Once again, Twain’s gift for detailed observation of the natural world is combined with his ability to spy out the follies and inconsistencies of human behavior, as when he travels to Kealakekua Bay on what is now called “the Big Island” of Hawaii, and visits the spot where Captain James Cook was killed by indigenous Hawaiians in 1778. It is a striking place in terms of landscape – “[A] little flat plain, on which stands a cocoanut grove and some ruined houses; a steep wall of lava, a thousand feet high at the upper end and three or four hundred at the lower, comes down from the mountain and bounds the inner extremity of it” (p. 511). But Twain warns the reader against romanticizing the death of Captain Cook:
Plain unvarnished history takes the romance out of Captain Cook’s assassination, and renders a deliberate verdict of justified homicide. Wherever he went among the islands, he was cordially received and welcomed by the inhabitants, and his ships lavishly supplied with all manner of food. He returned these kindnesses with insult and ill-treatment….Small blame should attach to the natives for the killing of Cook. They treated him well. In return, he abused them. He and his men inflicted bodily injury upon many of them at different times, and killed at least three of them before they offered any proportionate retaliation. (pp. 512-13)
And indeed, the historical record indicates that Captain Cook’s killing occurred while he was trying to kidnap the Hawaiian monarch Kalani‘opu‘u in order to secure the return of a stolen boat.
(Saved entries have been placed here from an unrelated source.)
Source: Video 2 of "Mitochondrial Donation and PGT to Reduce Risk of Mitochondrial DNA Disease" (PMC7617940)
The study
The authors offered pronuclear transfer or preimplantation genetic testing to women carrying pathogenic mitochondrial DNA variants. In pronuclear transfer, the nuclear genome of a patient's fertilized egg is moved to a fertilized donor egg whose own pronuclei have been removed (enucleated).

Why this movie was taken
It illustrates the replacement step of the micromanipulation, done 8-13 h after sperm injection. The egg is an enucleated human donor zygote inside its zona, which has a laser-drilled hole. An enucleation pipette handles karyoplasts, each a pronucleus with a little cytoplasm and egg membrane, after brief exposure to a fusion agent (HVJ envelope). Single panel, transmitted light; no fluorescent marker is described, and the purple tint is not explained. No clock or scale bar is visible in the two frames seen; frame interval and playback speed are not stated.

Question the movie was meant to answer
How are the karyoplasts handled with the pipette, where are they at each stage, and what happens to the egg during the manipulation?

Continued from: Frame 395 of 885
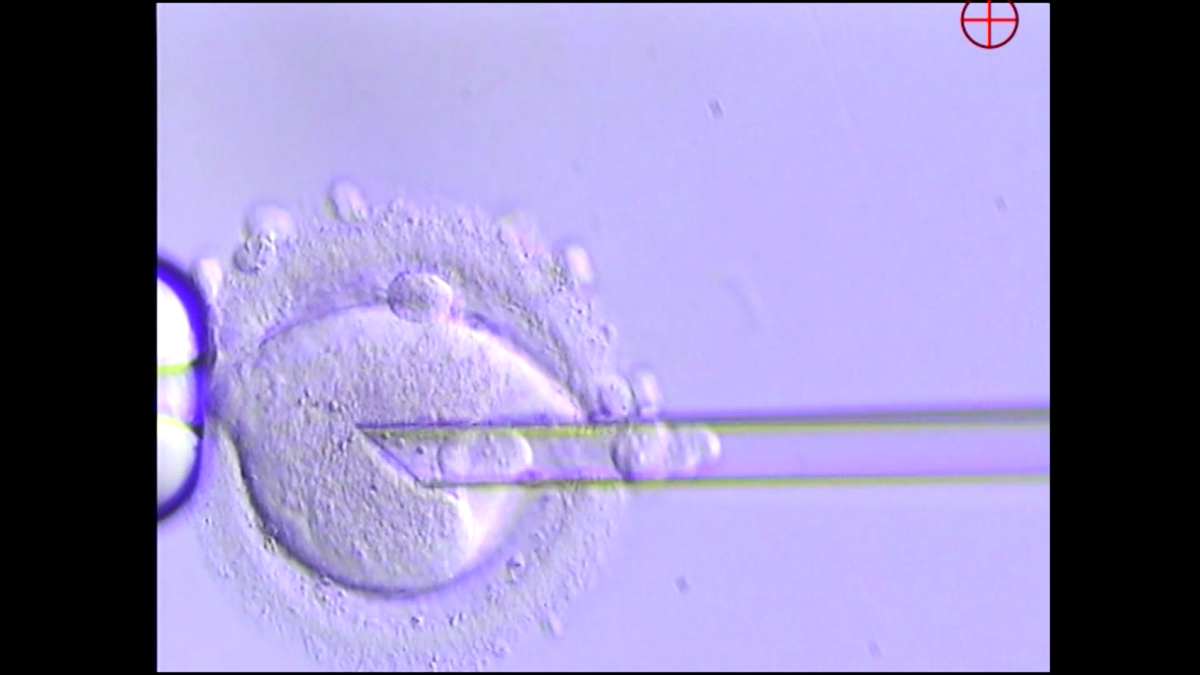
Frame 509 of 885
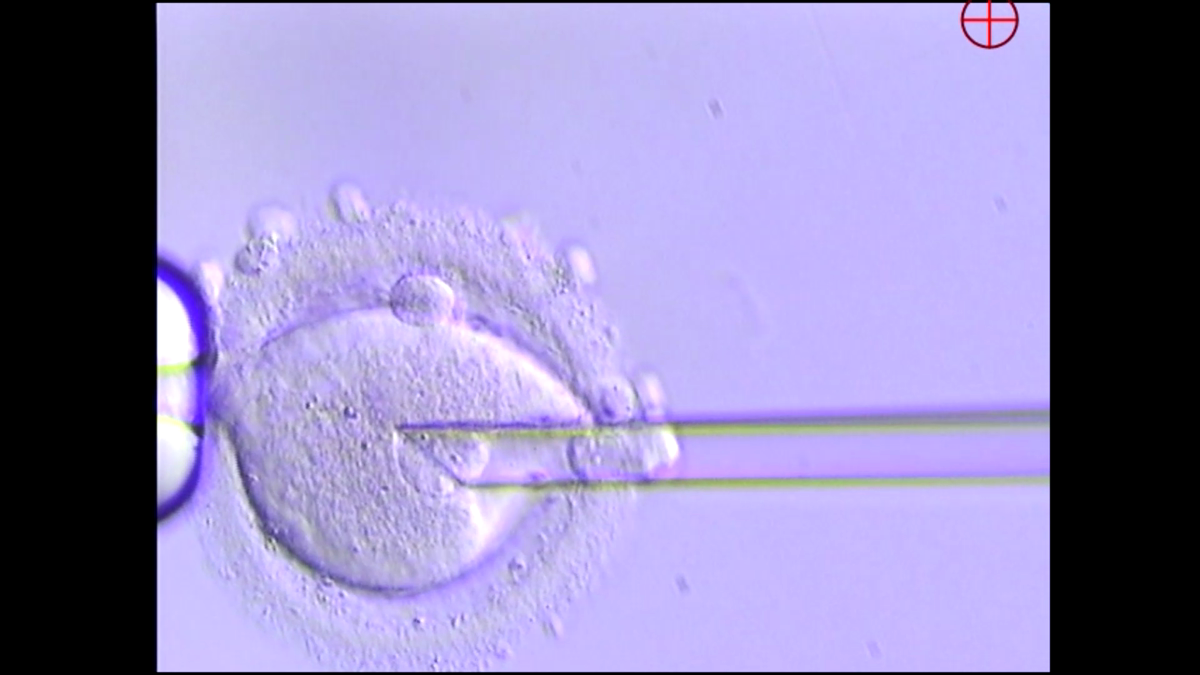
The first patient karyoplast is now being delivered, and its leading part appears to pass out of the bevel into a pocket in the donor egg. While the pipette holds still, both karyoplasts slide steadily toward its tip, most likely under gentle fluid pressure. The pipette then backs out a short way, carrying both with it, and their slide toward the tip resumes once it stops. The retreat probably opens space for the emerging karyoplast.

A rounded contour now bulges beyond the bevel. It is probably the karyoplast's front, the wall of the pocket around it, or the two pressed together. A pocket that outlasts the pipette's retreat supports an infolded membrane over a puncture, and would give broad contact for HVJ-mediated fusion. The karyoplast's rear edge stays distinct, and no fusion is visible.

The second karyoplast follows at a nearly constant spacing and has largely entered the zona opening. Its dark, rounded front slides along the bore, so that outline belongs to the karyoplast. A separate bright rim outside the zona stays nearly in place as the karyoplast slides past it, so that one is most likely the edge of the herniated bulb. The cytoplasm beyond the pocket barely moves and does not visibly leak.

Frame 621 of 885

Twain is right: people around the world do tend to react badly to an attempt to kidnap their head of state.
Anyone who appreciates the literary artistry of Mark Twain’s canonical novels, from Adventures of Huckleberry Finn (1885) to A Connecticut Yankee in King Arthur’s Court (1889), will enjoy seeing the great Missouri author honing his literary skills in the frontier West in Roughing It.